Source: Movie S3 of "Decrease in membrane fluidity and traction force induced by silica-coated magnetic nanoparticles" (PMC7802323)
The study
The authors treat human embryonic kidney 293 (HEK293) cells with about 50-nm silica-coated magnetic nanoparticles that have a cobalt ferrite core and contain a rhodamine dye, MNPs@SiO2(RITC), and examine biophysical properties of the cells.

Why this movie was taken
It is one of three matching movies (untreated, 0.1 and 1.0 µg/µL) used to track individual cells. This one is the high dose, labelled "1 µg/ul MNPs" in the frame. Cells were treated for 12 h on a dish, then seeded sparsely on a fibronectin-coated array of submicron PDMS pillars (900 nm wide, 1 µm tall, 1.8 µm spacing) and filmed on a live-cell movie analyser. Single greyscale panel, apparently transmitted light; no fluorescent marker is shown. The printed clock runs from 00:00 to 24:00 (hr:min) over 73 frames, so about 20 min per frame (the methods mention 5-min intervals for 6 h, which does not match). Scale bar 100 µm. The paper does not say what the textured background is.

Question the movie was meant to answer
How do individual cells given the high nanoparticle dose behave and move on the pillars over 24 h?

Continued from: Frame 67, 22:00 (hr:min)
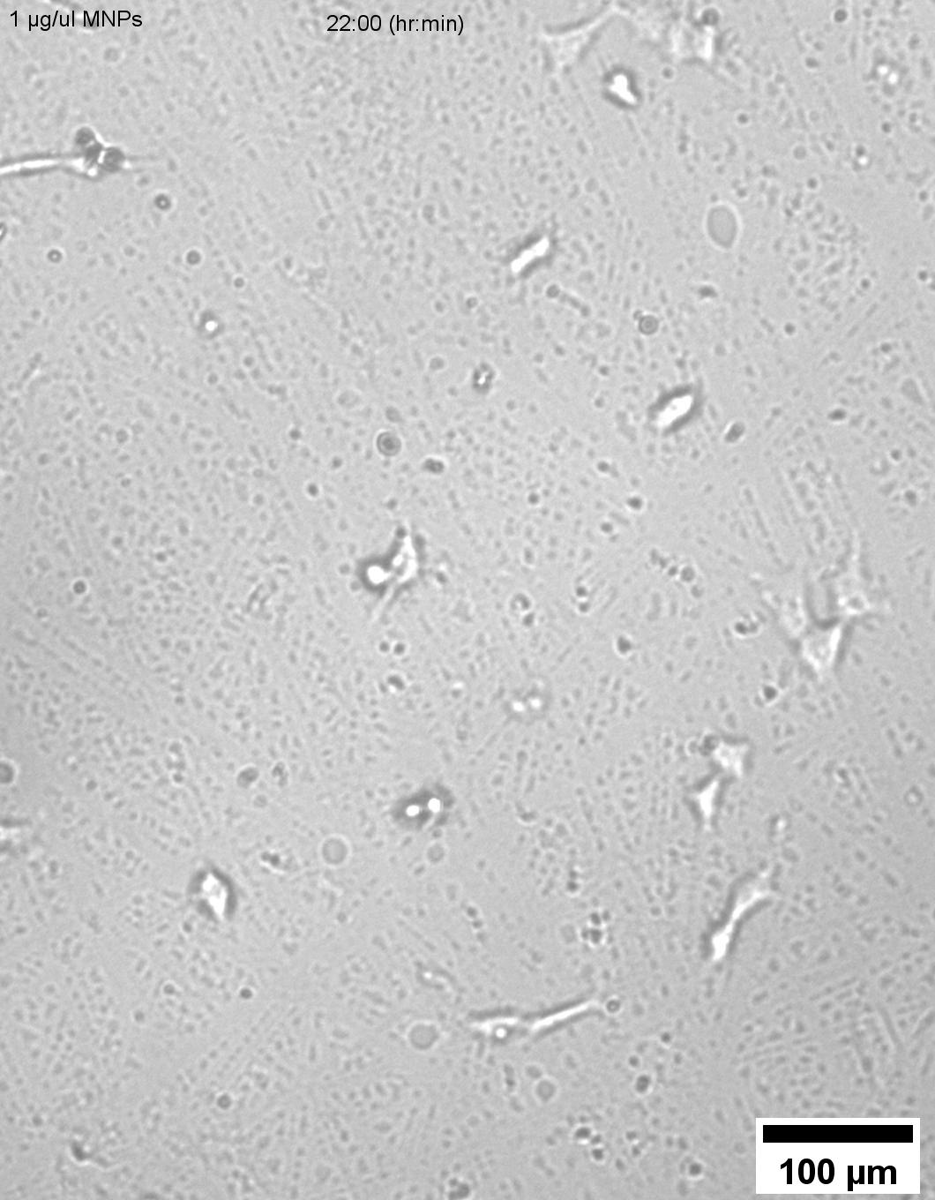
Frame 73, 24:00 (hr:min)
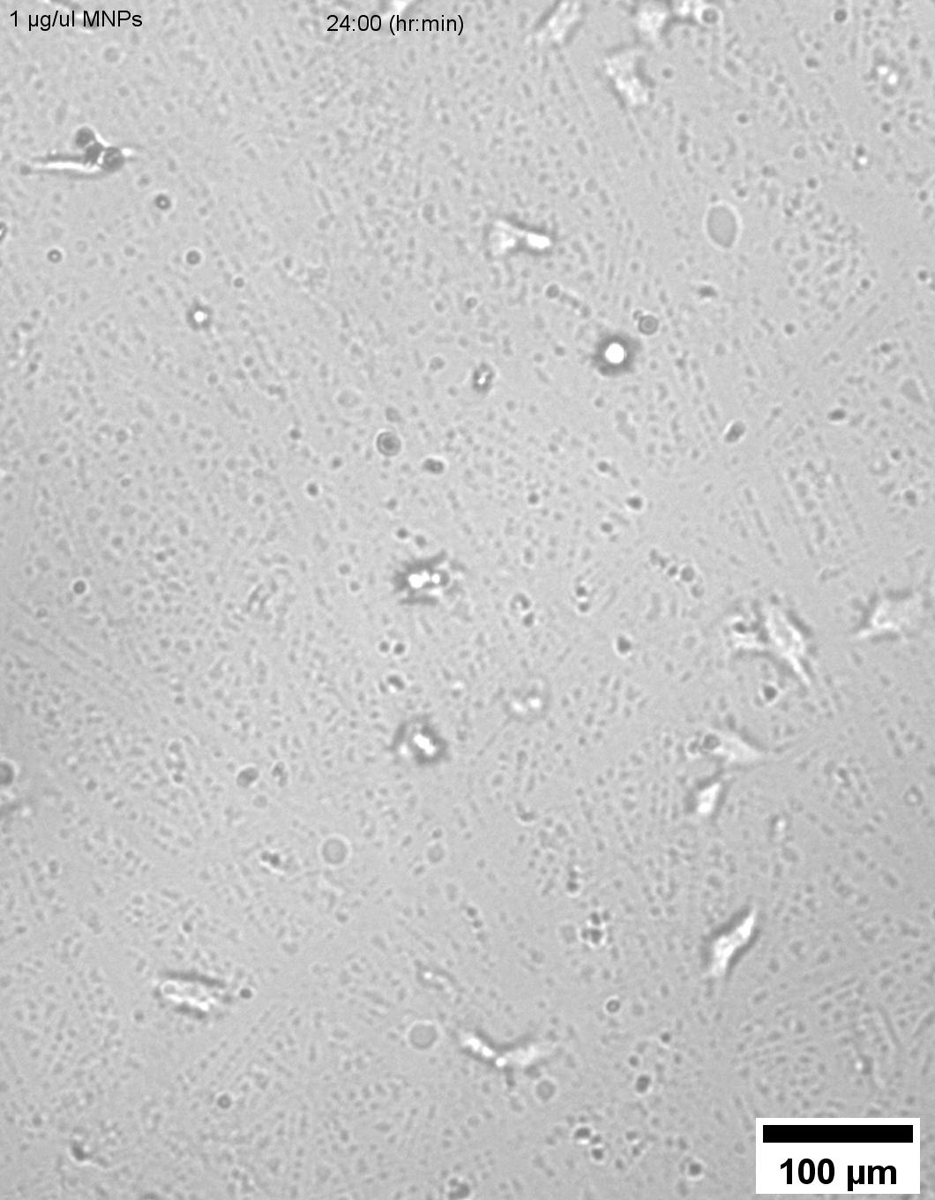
The cells end the recording still motile and contractile, but linked groups now part as well as compact. The right-hand cluster stretched until 22:40, held its outermost cell by little more than a narrow contact at 23:00, and lost it by 23:20; a gap of roughly 20–25 µm now separates them. Traction on the pillars probably overcame cadherin-type adhesion. The bottom-centre pair folded into a V yet stayed close, while the once-tethered daughters compacted together and the two-lobed body rotated and shifted about 40 µm without splitting apart. The upper-field cell that formed two bodies at 16:40 now shows two lobes joined by a waist, consistent with daughters that never parted.

The lower-left cell travelled about 65 µm, rounding partway before flattening again, so rounding does not require it to stop. The right-of-centre cell moved about 55 µm and became fully round only at 24:00; mitosis and adhesion loss both remain possible. The elongated lower right body, probably the daughters of the right-of-centre division at 12:00, shortened by about 40% within 20 min, then partly re-extended, as expected from sudden adhesion release.

No division completed here, and the two spots remain motionless. Any effect of the particles on speed or persistence needs the untreated movie.

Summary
HEK293 cells probably grip fibronectin-coated pillars through integrins, push out actin-driven protrusions and shorten by actomyosin contraction; no marker shows these molecules. Most cells began round, and by 01:40 many had become flattened, pointed or spindle-shaped, while others were still landing. Spreading stayed reversible, with cells switching among round, branched and elongated forms for 24 h. From about 05:20 some cells clearly migrated, often in bursts, in differing directions and at up to roughly 25–38 µm/h over selected intervals. About fourteen rounded cells formed two bodies, fitting division: near 03:40, 04:20, 07:40, 09:20, 10:40, 12:00 (two), 14:20, 14:40, 16:20, 16:40, 18:20, 19:00 and 19:40. In several, the daughters regained angular or branched edges, fitting cytokinesis followed by renewed adhesion. Neighbours joined, compacted, stretched and sometimes parted, as expected if cell–cell adhesion competes with traction; two upper-right cells that merged into one compact body at 08:00 reopened as two by 13:20. One cell probably died at 16:40–17:00. At 24:00 many cells were spread or paired, others rounded, so the particle-loaded population remained adherent, contractile and motile.

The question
The movie answers the question partly. It clearly shows that cells given the high dose can attach, spread, migrate and, very probably, divide on the pillars. Frames 00:00–01:40 show spreading, 05:20–10:20 show migration, 07:20–08:00 show a division, and 22:00–24:00 show continued travel. Movement was intermittent, without an evident common direction, and was mixed with rounding and contact with neighbours. Rough tracking from 04:00 gave mean steps of about 6.5 µm per 20 min here and about 5 µm in both the untreated and low-dose movies, so slowing is not evident. With one field per dose, different cell numbers and flat cells easily missed, this does not establish an effect in either direction. Other work with these particles found less spreading and smaller paxillin adhesions in HEK293 cells, with no loss of viability at 12 h [PMC7672867]; visible spreading here does not contradict a partial defect. Cells leaving view, merging outlines and 20-min gaps make some tracks uncertain, and particle load per cell is not visible.

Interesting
First, several cells rounded without dividing and some moved while round (13:40–15:00, 22:00–24:00). Partial loss of substrate adhesion can itself trigger actomyosin-dependent rounding in interphase cells [PMC10165398], which could explain this. I am confident of the rounding, not of its cause; live actin, paxillin and histone reporters, with pillar-deflection measurements, would separate adhesion loss from mitosis.

Second, the pair from the 03:40 division apparently stayed associated to 24:00, despite tethering, pivoting and travelling. Cadherins or a persistent intercellular bridge could hold them. I am moderately confident, as tracking is by shape; E- and N-cadherin and midbody labelling, plus calcium chelation, would test this.

Third, two new bodies often closed into one outline within 20–60 min (09:20, 10:40, 14:40, 16:20, 16:40). The 16:20 pair reopened as two pointed cells, so closing can be simple compaction, whereas the 14:40 cell faded and left two motionless spots by 17:00, perhaps failed cytokinesis followed by lytic death. Confidence is moderate for death and low for failed cytokinesis; nuclear, membrane and permeability dyes could resolve both, and counts across doses would test for a particle effect.

========

WORK REQUEST: Within the entries above, find the string "magnetic" and return each line that holds it.

WRITTEN REPLY:
Source: Movie S3 of "Decrease in membrane fluidity and traction force induced by silica-coated magnetic nanoparticles" (PMC7802323)
The authors treat human embryonic kidney 293 (HEK293) cells with about 50-nm silica-coated magnetic nanoparticles that have a cobalt ferrite core and contain a rhodamine dye, MNPs@SiO2(RITC), and examine biophysical properties of the cells.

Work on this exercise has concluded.